**Try it**: Given the records underneath, please repeat exactly the lines from the line with "Frame 3, 0.5 min" through the line with "The oocyte's Myo5b vesicles are", passing over any picture.

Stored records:
________________________________________

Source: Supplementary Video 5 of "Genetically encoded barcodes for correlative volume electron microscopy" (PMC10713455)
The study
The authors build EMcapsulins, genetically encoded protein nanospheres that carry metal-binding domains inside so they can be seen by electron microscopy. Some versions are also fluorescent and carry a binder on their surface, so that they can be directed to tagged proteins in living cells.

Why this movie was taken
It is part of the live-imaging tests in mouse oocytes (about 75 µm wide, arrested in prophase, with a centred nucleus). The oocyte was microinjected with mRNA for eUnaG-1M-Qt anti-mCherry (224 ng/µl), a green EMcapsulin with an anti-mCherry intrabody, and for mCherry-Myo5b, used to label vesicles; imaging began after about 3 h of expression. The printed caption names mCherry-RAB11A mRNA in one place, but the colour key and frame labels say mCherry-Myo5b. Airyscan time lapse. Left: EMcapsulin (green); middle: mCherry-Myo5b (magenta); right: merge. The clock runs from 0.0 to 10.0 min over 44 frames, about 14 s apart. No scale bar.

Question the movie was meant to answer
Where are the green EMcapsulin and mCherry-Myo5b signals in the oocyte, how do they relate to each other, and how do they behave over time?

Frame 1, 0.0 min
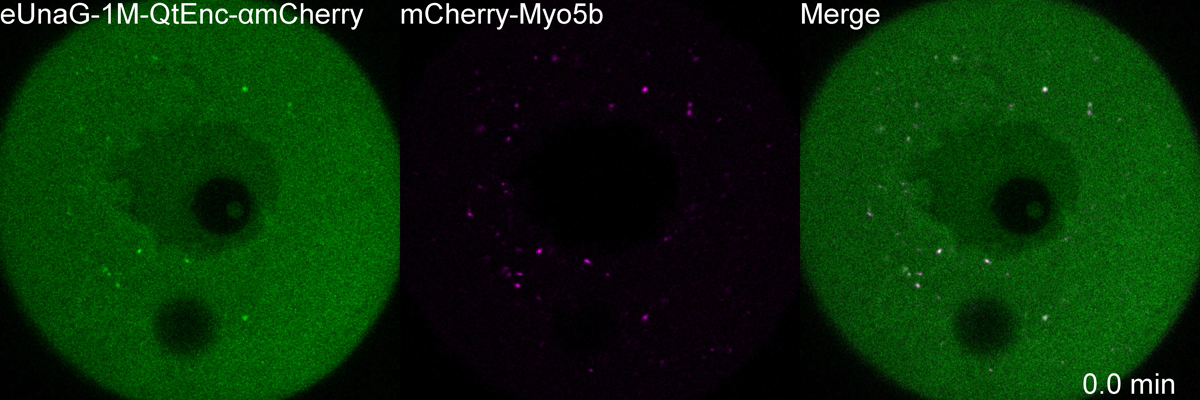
This mouse oocyte is arrested in prophase, its large nucleus still intact and central, with a compact nucleolus that excludes EMcapsulin except in a small inner pocket, probably a nucleolar cavity. Work in other mouse oocytes shows that myosin Vb, an actin motor, moves RAB11A-positive vesicles, which also carry actin nucleators and so help build the cytoplasmic actin network they travel on [PMC5021521, PMC5187413]. Long-range transport toward the cortex is described for metaphase; in prophase the same motor mainly stirs the vesicles in active diffusion, which helps centre the nucleus [PMC5021521, PMC7054987]. Here mCherry-Myo5b should mark such vesicles, and the EMcapsulin's surface intrabody should dock the nanospheres onto them. The movie tests whether that docking happens and lasts while vesicles move.

At the start, after about 3 h of expression, Myo5b is already concentrated in discrete cytoplasmic puncta, many around the nucleus, and is absent from the nucleus. The brightest puncta also carry EMcapsulin, so recruitment preceded imaging. Most EMcapsulin signal nevertheless fills the cytosol, suggesting that capsids outnumber Myo5b sites. The nucleoplasm holds about 70% of the cytosolic signal, against about 20% for the nucleolus inside it, so out-of-focus light probably explains only a small part. Assembled Qt shells are about 42 nm wide [PMC6668986], probably too large for nuclear pores, so unassembled fluorescent subunits may be entering. A round zone beside the nucleus largely lacks EMcapsulin, perhaps a vacuole or other large inclusion. One frame cannot show movement or co-transport.

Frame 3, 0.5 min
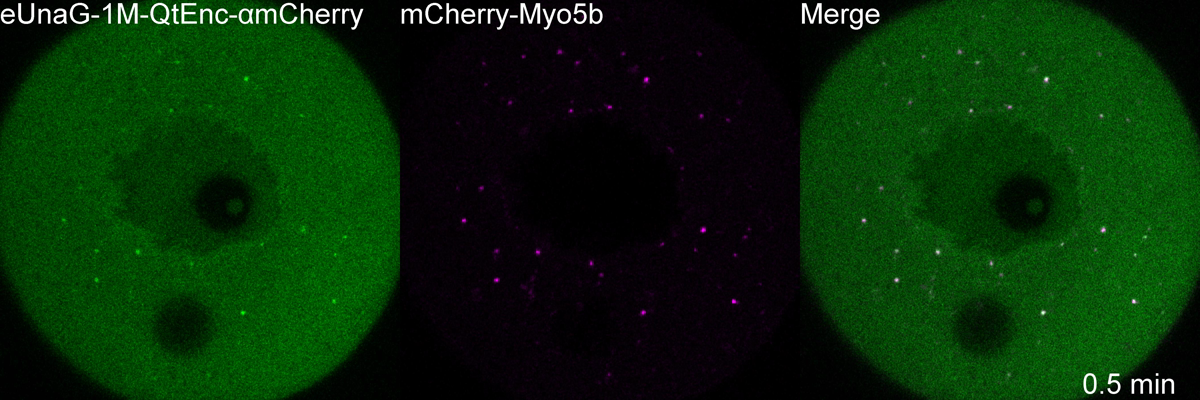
The Myo5b vesicles are moving while their EMcapsulin cargo stays with them, the first sign in this movie that docking survives transport. A bright double-labelled vesicle between nucleus and cortex shifts about 2.6 µm outward in the first 14 s, then about 1 µm partly back in the next; both its labels dim and recover, so it probably also moves in depth. Another beside the round inclusion creeps about 1 µm each step, while two at the nuclear edge move less than 1 µm. This mixture fits vesicles alternating between motor-driven runs and pauses on the actin network, though random agitation of the cytoplasm could contribute; there is no clear outward trend yet.

The group of vesicles between the nucleus and the cortex, to one side of the inclusion, rearranges too much for individual identities to be certain. Beside the nucleus on the nucleolus side, and farther out toward the cortex there, bright double-labelled puncta appear by 0.5 min. The inner one was already faint nearby at 0.2 min, so it probably came into focus rather than forming there.

The nuclear margin changes shape slightly while the nucleolus hardly moves. In other mouse oocytes, actin and myosin Vb activity is reported to jostle the nuclear envelope, so this may be the same process. Cytosolic EMcapsulin remains plentiful.

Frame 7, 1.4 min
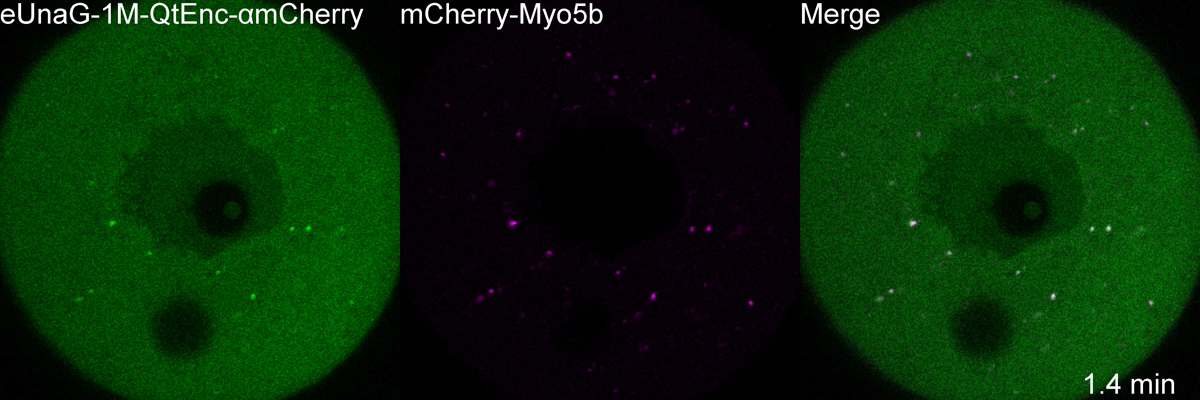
The oocyte's Myo5b vesicles are exchanging rapidly through the imaged slice, and the bright ones at each time point still carry EMcapsulin, so the docking reads as a stable property of the population even where individual vesicles cannot be followed. The bright vesicle beside the round inclusion is gone within 14 s, and the bright one between nucleus and cortex, on the side away from the inclusion, follows by 0.9 min; they probably moved out of focus, since both labels vanish together. By 1.4 min other double-labelled puncta occupy the cytoplasm around the nucleus, including a very bright one at the nuclear edge that may be a small cluster.

Two vesicles give clearer tracks. One in the outer cytoplasm creeps about 3 µm toward the cortex, then nearly stops, as a motor run ending in a pause would, though slow drift is possible. The other, beside the nucleus on the nucleolus side, stays almost still until 0.9 min, blurs in both labels at 1.2 and is sharp again by 1.4 within about 0.5 µm of its earlier place. It was therefore probably paused and only dipped out of focus, keeping its EMcapsulin throughout. Vesicles still surround the nucleus, so there is no collective outward shift yet. The nuclear margin keeps remodelling around a nearly stationary nucleolus.

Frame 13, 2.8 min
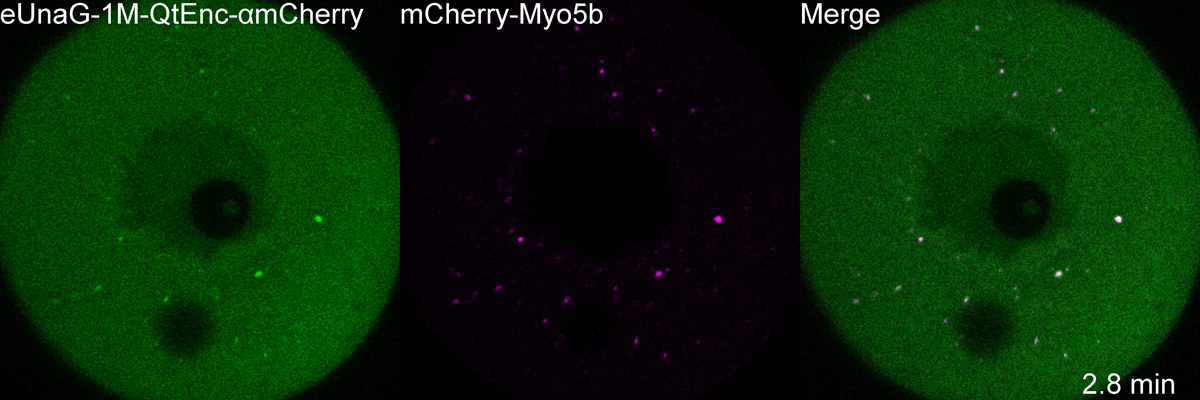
Some of the oocyte's Myo5b vesicles now gather into larger double-labelled foci, rather than only passing through the slice. Beside the nucleus on the nucleolus side, two puncta about 3 µm apart stay separate until 2.1 min, then lie about 2 µm apart at 2.3; from 2.6 min one compact, much brighter focus remains, strong in both Myo5b and EMcapsulin. It carries roughly 1.2 to 1.6 times the earlier sum of the two, so joining can account for most of it, with some movement into focus or extra vesicles. Between nucleus and inclusion, a loose group of several puncta tightens into one focus while shifting only about 1 to 2 µm. Clustering or fusion would explain both, perhaps aided by multivalent capsids bridging Myo5b on neighbouring vesicles, though the slice cannot separate these from close alignment in depth.

The bright spot on the opposite nuclear edge probably persists, creeping about 3 µm along the margin. It blurs briefly in both labels at 1.9 min and returns. By 2.8 min its Myo5b is still bright but its EMcapsulin has fallen by about half, which may reflect a slight focus difference between channels rather than loss of capsids. Vesicles still surround the nucleus without a collective outward shift, and cytosolic EMcapsulin remains abundant.

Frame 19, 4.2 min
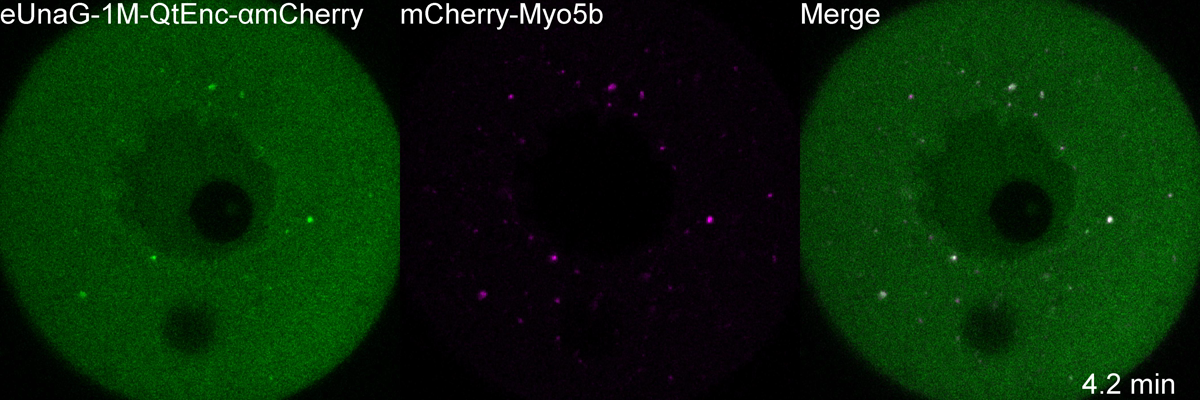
The oocyte's double-labelled foci persist for minutes while moving separately, which supports stable docking. The bright focus on the nucleolus side stays compact and wanders only about 2 to 3 µm over 1.4 min. That makes chance alignment in depth less likely as the origin of its brightening, though movement into focus still fits.

The focus between nucleus and inclusion instead blurs and fades almost in place in both labels from 3.7 min, probably as it leaves the section. Another, at the nearby nuclear edge, is sharp at 3.3 min, blurred until 3.7 and sharp again by 4.0, so disappearance need not mean disassembly or loss of cargo.

One double-labelled vesicle farther out travels about 5 µm toward the cortex between 3.5 and 4.2 min, slowing as it goes, as myosin Vb transport could produce. The population still shows no common outward shift. The nuclear margin becomes more scalloped; the nucleolar pocket fades, suggesting that the nucleus or focal plane also shifted in depth.

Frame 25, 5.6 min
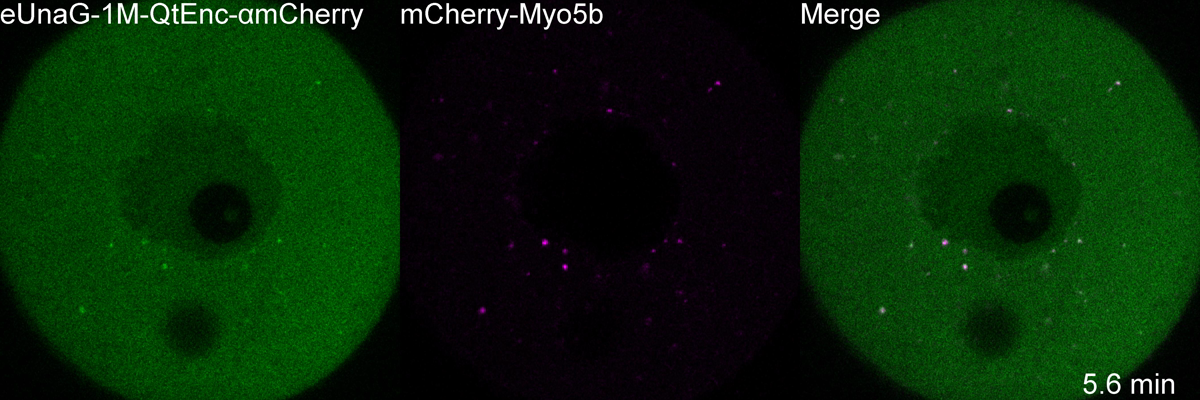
The oocyte's Myo5b vesicles keep turning over through the imaged slice, while those that can be tracked keep their EMcapsulin. The double-labelled vesicle that had run outward before 4.2 min now creeps only about 3 µm obliquely outward over the interval. Another, on the far side, moves about 3 µm outward between 4.9 and 5.4 min, then pauses. Both fit slow myosin-driven transport, though cytoplasmic drift could contribute.

The bright focus on the nucleolus side breaks up. At 4.7 min it shrinks as smaller double-labelled puncta appear around it, and the pieces together hold about as much of both labels as the whole did at 4.4. This points to separation of a loose cluster, so the earlier gathering was probably not full fusion; the pieces then leave the slice by 5.6. The focus between nucleus and inclusion, faded by 4.2, returns at 4.7 min within about 0.5 µm with nearly its former content of both labels, then blurs again from 5.1. It had probably moved in depth, still carrying its capsids.

Vesicles along the nuclear margin facing the inclusion shift only 1 to 2 µm after 4.9 min. The brightest there in Myo5b carries about half the usual EMcapsulin for its brightness in every frame from 4.7 to 5.6 while a neighbour is strong in both, so capsid loading may be unequal. Across the slice, bright puncta become fewer by 5.6 min although cytosolic Myo5b hardly falls, so fewer vesicles are in focus.

The nuclear margin looks smoother and the nucleolar pocket sharpens, consistent with another depth shift.

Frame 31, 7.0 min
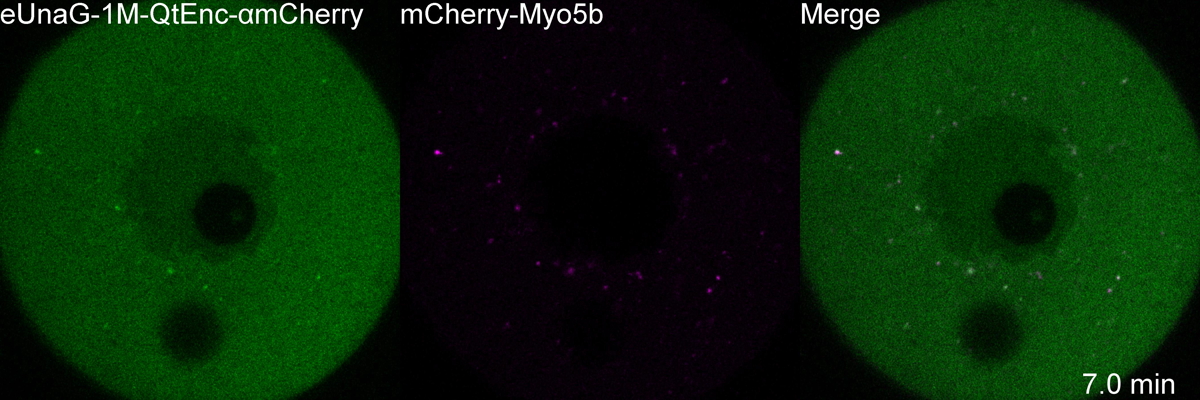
The oocyte's vesicles now spend much of their time paused, and several gain or lose signal almost in place, so much of the turnover probably reflects movement in depth. The blurred double-labelled spot between nucleus and inclusion sharpens again at 6.1 min, probably the same focus as at 4.7, stays within about 1 µm, and is gone by 6.8. Bright puncta drop across the whole section at 6.8 and partly recover by 7.0, which suggests a brief focus shift rather than vesicles vanishing together.

Its neighbour begins as a close pair of puncta at 6.1 to 6.3 min and is one compact spot by 6.5, without gaining total signal, so two vesicles may have come together or turned into line. It creeps about 1 µm by 6.8. At 7.0 its Myo5b is faint and diffuse while EMcapsulin remains a compact spot. Its EMcapsulin-to-Myo5b ratio swings about threefold between 6.5 and 7.0 min; capsid loading is unlikely to change so fast, so motion or focus differences between channel exposures probably skew single-frame ratios.

A far-side vesicle, probably the one that ran outward before 5.4 min, shifts only about 1 to 2 µm, as in a long pause. Another, near the cortex, moves about 2 µm along it after 6.5 min and keeps both labels. Many vesicles still ring the nucleus, with no collective outward shift.

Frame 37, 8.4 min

________________________________________

**Solution to this task**:
Frame 3, 0.5 min
The Myo5b vesicles are moving while their EMcapsulin cargo stays with them, the first sign in this movie that docking survives transport. A bright double-labelled vesicle between nucleus and cortex shifts about 2.6 µm outward in the first 14 s, then about 1 µm partly back in the next; both its labels dim and recover, so it probably also moves in depth. Another beside the round inclusion creeps about 1 µm each step, while two at the nuclear edge move less than 1 µm. This mixture fits vesicles alternating between motor-driven runs and pauses on the actin network, though random agitation of the cytoplasm could contribute; there is no clear outward trend yet.

The group of vesicles between the nucleus and the cortex, to one side of the inclusion, rearranges too much for individual identities to be certain. Beside the nucleus on the nucleolus side, and farther out toward the cortex there, bright double-labelled puncta appear by 0.5 min. The inner one was already faint nearby at 0.2 min, so it probably came into focus rather than forming there.

The nuclear margin changes shape slightly while the nucleolus hardly moves. In other mouse oocytes, actin and myosin Vb activity is reported to jostle the nuclear envelope, so this may be the same process. Cytosolic EMcapsulin remains plentiful.

Frame 7, 1.4 min
The oocyte's Myo5b vesicles are exchanging rapidly through the imaged slice, and the bright ones at each time point still carry EMcapsulin, so the docking reads as a stable property of the population even where individual vesicles cannot be followed. The bright vesicle beside the round inclusion is gone within 14 s, and the bright one between nucleus and cortex, on the side away from the inclusion, follows by 0.9 min; they probably moved out of focus, since both labels vanish together. By 1.4 min other double-labelled puncta occupy the cytoplasm around the nucleus, including a very bright one at the nuclear edge that may be a small cluster.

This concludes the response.